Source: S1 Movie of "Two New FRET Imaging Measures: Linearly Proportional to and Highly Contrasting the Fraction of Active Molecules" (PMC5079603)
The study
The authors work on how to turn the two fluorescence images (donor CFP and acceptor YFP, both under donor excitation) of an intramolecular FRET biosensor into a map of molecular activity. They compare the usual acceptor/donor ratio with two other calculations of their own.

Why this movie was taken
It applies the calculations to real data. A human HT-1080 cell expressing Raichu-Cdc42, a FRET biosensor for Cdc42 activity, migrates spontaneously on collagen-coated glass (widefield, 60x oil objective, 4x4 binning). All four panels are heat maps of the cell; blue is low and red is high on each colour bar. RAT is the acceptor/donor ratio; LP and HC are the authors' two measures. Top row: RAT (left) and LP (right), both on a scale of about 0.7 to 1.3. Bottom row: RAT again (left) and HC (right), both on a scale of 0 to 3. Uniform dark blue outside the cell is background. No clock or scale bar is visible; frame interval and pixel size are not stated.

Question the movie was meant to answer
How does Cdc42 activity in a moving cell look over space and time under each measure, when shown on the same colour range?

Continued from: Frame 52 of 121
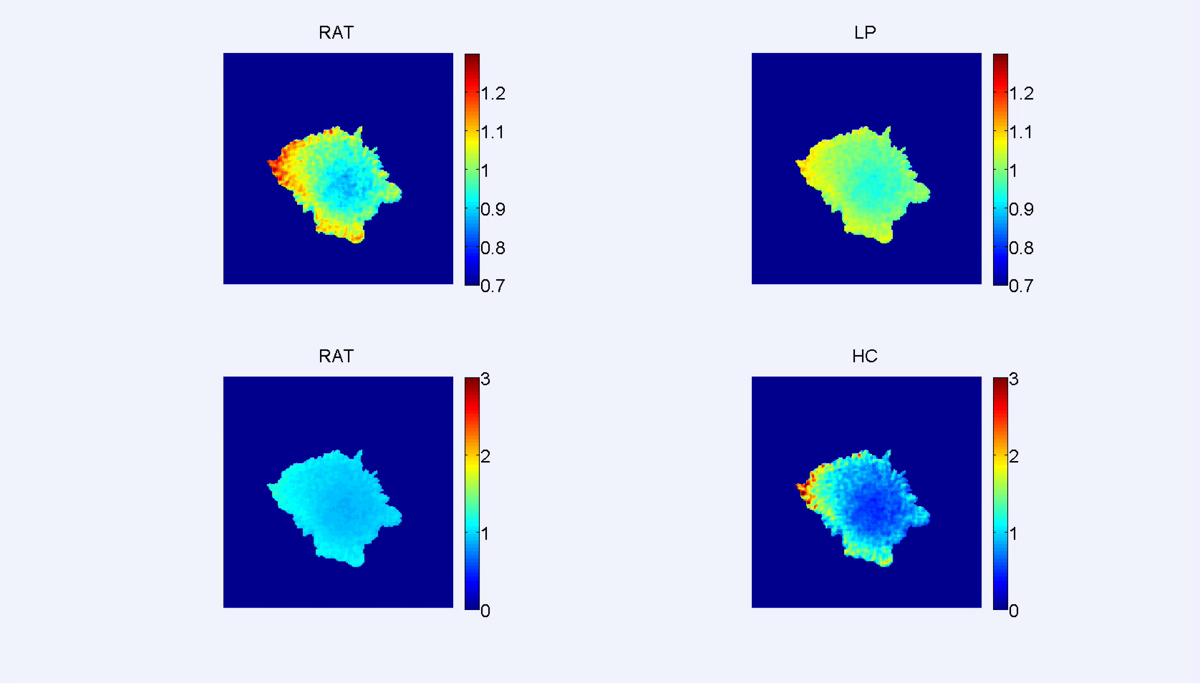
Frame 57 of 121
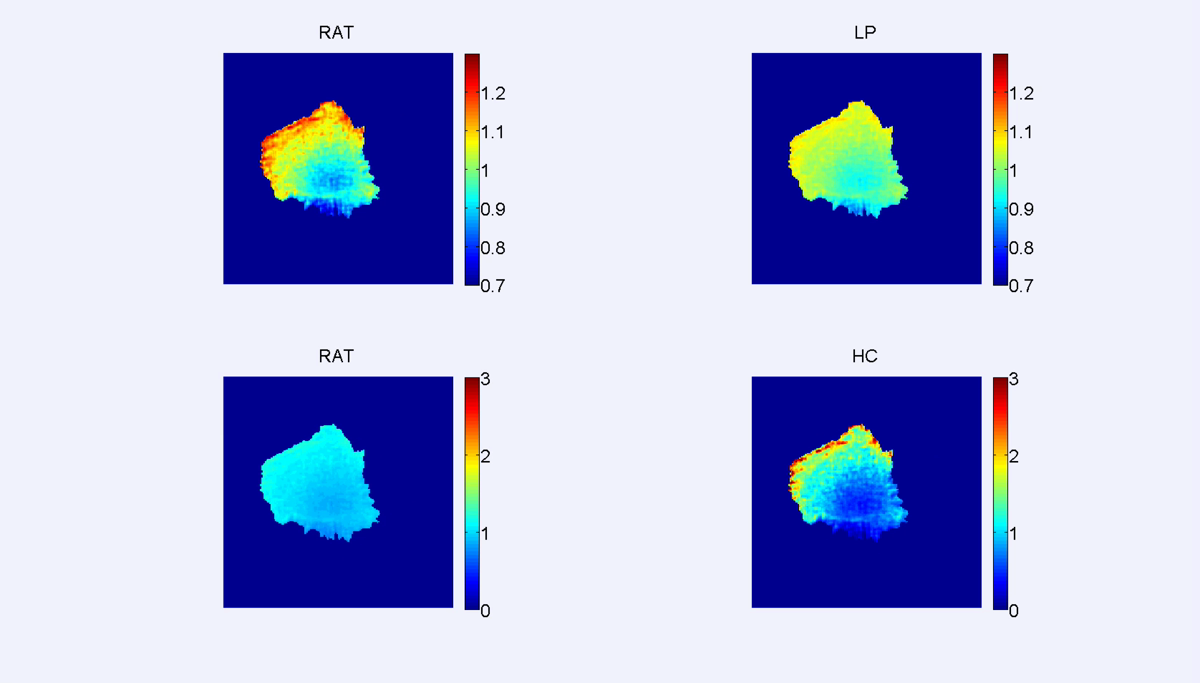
The cell consolidates a front-rear axis: its wedge broadens into a continuous leading margin, and the last rear-derived lamella is pulled in. The pointed wedge fills out at its sides. The neighbouring edge sits at about 1.1 before it moves, then brightens to 1.15-1.2 as it pushes out a new corner. One Cdc42-active band now links both, strengthening the idea that activity spreads sideways. At this corner, unlike the wedge, raised activity does come before outward movement.

The lamella half that survived its sister did so only briefly. Its RAT falls from about 1.1-1.15 to 1.05 as it narrows with its tip nearly in place, then the tip withdraws near 1.0, a sixth fall-then-withdraw sequence. The knob is absorbed as well.

The deepest low appears only after most of this withdrawal: the spiky rear rim drops to about 0.8, then 0.75, while retracting slowly. So it probably marks a collapsed rear rather than triggering collapse, although thin, dim edge pixels could exaggerate it. A band near 1.0 separates it from the central low, clearest in RAT, suggesting two distinct low zones.

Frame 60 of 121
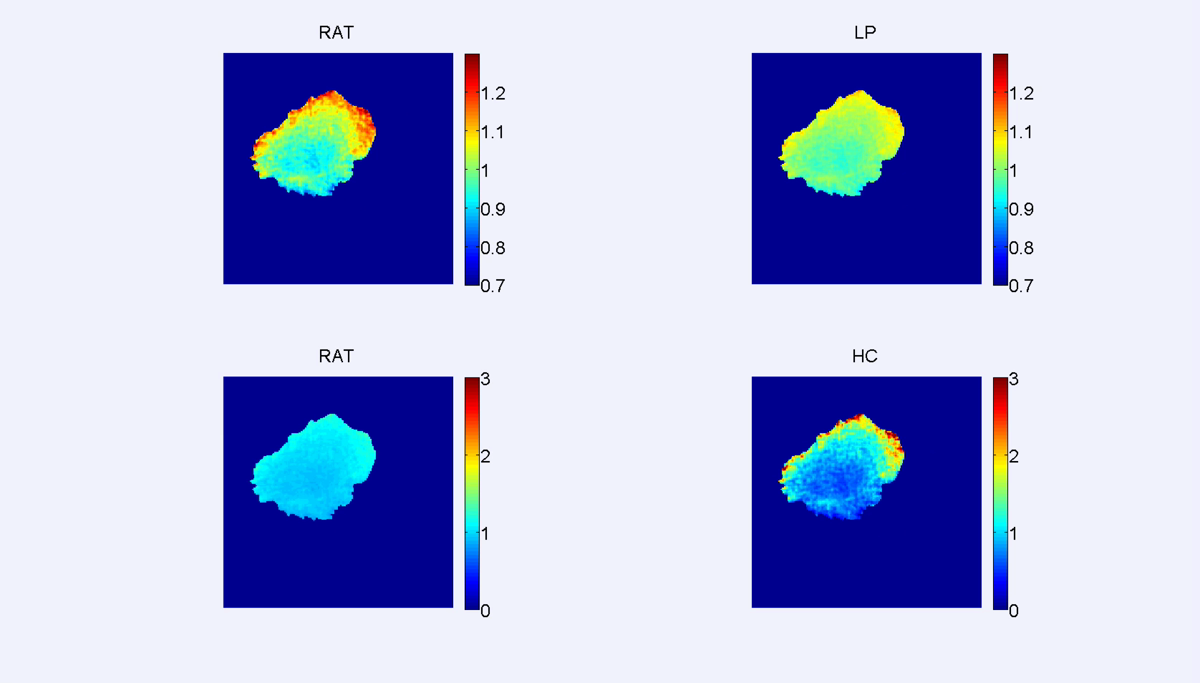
The cell finishes pulling in its rear and opens a new front on the flank beside the leading margin. The remaining rear corner withdraws in a single fast step, and the spiky rim then follows and smooths, as expected if the last adhesions release under contractile tension. The rim rises from about 0.75 to 0.85-0.9 as it is drawn in, and the central low also softens to about 0.93. This again fits a deep low that lasts only while a rear is collapsing, although thicker, brighter edge pixels could contribute.

On the flank, a small spike near 1.05-1.1 widens into a knob as it brightens. In the last step it expands abruptly into a rounded lobe at about 1.2, filling the notch beside the front corner. Activity and protrusion rise together, so neither clearly leads.

Meanwhile the wedge's Cdc42 band breaks into patches, and the stretch between them falls towards 1.1 and dents slightly, most clearly in HC. Activity may be shifting to the new lobe; earlier behaviour suggests the weakened stretch could withdraw.

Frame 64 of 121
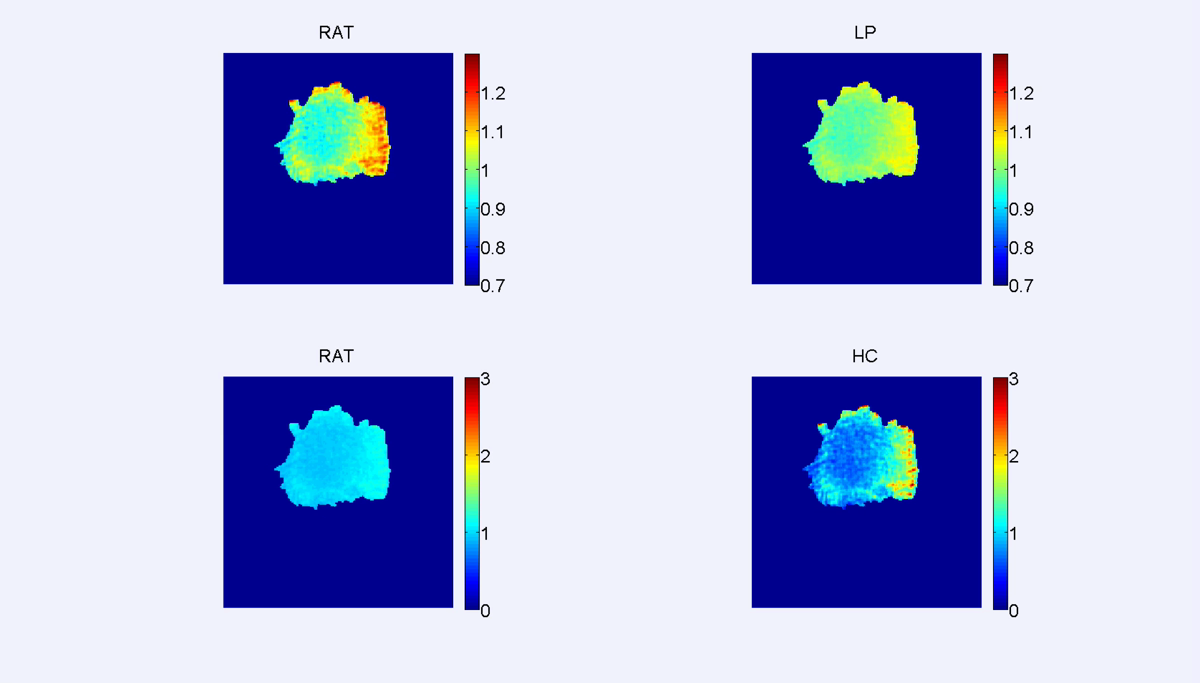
The cell turns again, abandoning the far corner of its old front and making the new flank lobe its main leading edge. That corner's RAT falls from about 1.15-1.2 to 1.1 and then 1.0 while it sharpens to a point with its tip nearly in place. It is then pulled in within one fast step, leaving small spikes. This is a seventh fall-then-withdraw sequence, consistent with protrusive support weakening before contractility releases the adhesions. The adjoining dented stretch also caves in, as expected, leaving a small knob near 1.1.

Meanwhile the flank lobe broadens into a nearly straight front at 1.15-1.2 and advances modestly. Between the two, the remaining old front holds its position and even edges outward, although its high-activity rim thins and dims in RAT and HC.

The former rear rim recovers from about 0.85-0.9 to 1.0-1.1 without clear spreading, so it may be primed for protrusion, or merely relaxing after collapse. The central low shifts toward the abandoned side, probably following the thick cell body as the polarity axis rotates.

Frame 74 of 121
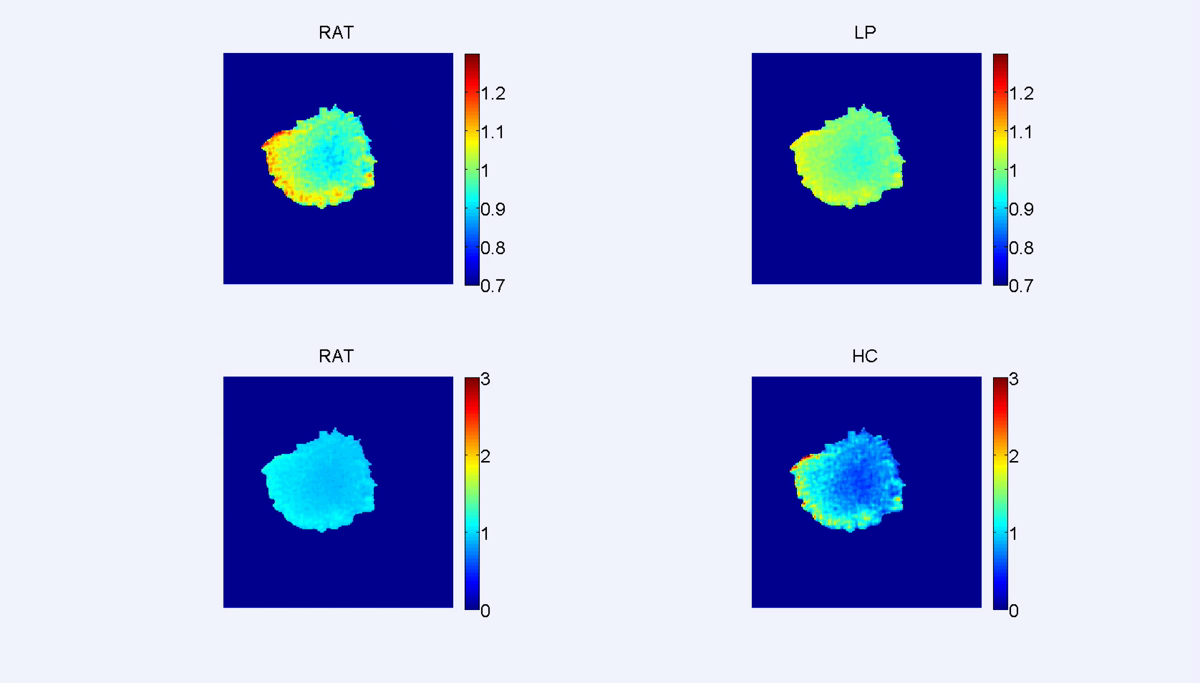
The cell reverses polarity, turning its former rear and the corner it had just abandoned into one leading edge and giving up the flank lobe, so that lobe's lead was brief. The rear margin, which had recovered to 1.0-1.1 without spreading, pushes out a corner near 1.1. On the abandoned-corner side RAT climbs from about 0.95 to 1.05 while the edge is still stationary, and only then does it advance. Together they broaden into a convex front at about 1.1-1.2, brightest on that second side. This supports my suggestion that the margin was primed, with local GEF activity probably renewing Cdc42-driven actin assembly. A side that has just collapsed can evidently be reused within a few frames.

Meanwhile the flank lobe dents and splits in two. The dent dims as it forms, so neither change clearly leads. Both halves then drop from about 1.15 to 1.0-1.05 with their tips nearly in place before being drawn in, extending the fall-then-withdraw pattern. The overlap between the two fronts suggests competition for a shared pool of regulators, though none is imaged.

The withdrawn side becomes a spiky rim near 0.9-1.0, and the central low shifts toward it. A small knob there still reaches about 1.1, so the new rear is not uniformly inactive. HC shows the reversal most strongly, LP only faintly.

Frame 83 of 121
--------------------------------------------------
◆ **What this task involves**: Copy each line of the preceding data that contains the string "acceptor".

◆ **Result**:
The authors work on how to turn the two fluorescence images (donor CFP and acceptor YFP, both under donor excitation) of an intramolecular FRET biosensor into a map of molecular activity. They compare the usual acceptor/donor ratio with two other calculations of their own.
It applies the calculations to real data. A human HT-1080 cell expressing Raichu-Cdc42, a FRET biosensor for Cdc42 activity, migrates spontaneously on collagen-coated glass (widefield, 60x oil objective, 4x4 binning). All four panels are heat maps of the cell; blue is low and red is high on each colour bar. RAT is the acceptor/donor ratio; LP and HC are the authors' two measures. Top row: RAT (left) and LP (right), both on a scale of about 0.7 to 1.3. Bottom row: RAT again (left) and HC (right), both on a scale of 0 to 3. Uniform dark blue outside the cell is background. No clock or scale bar is visible; frame interval and pixel size are not stated.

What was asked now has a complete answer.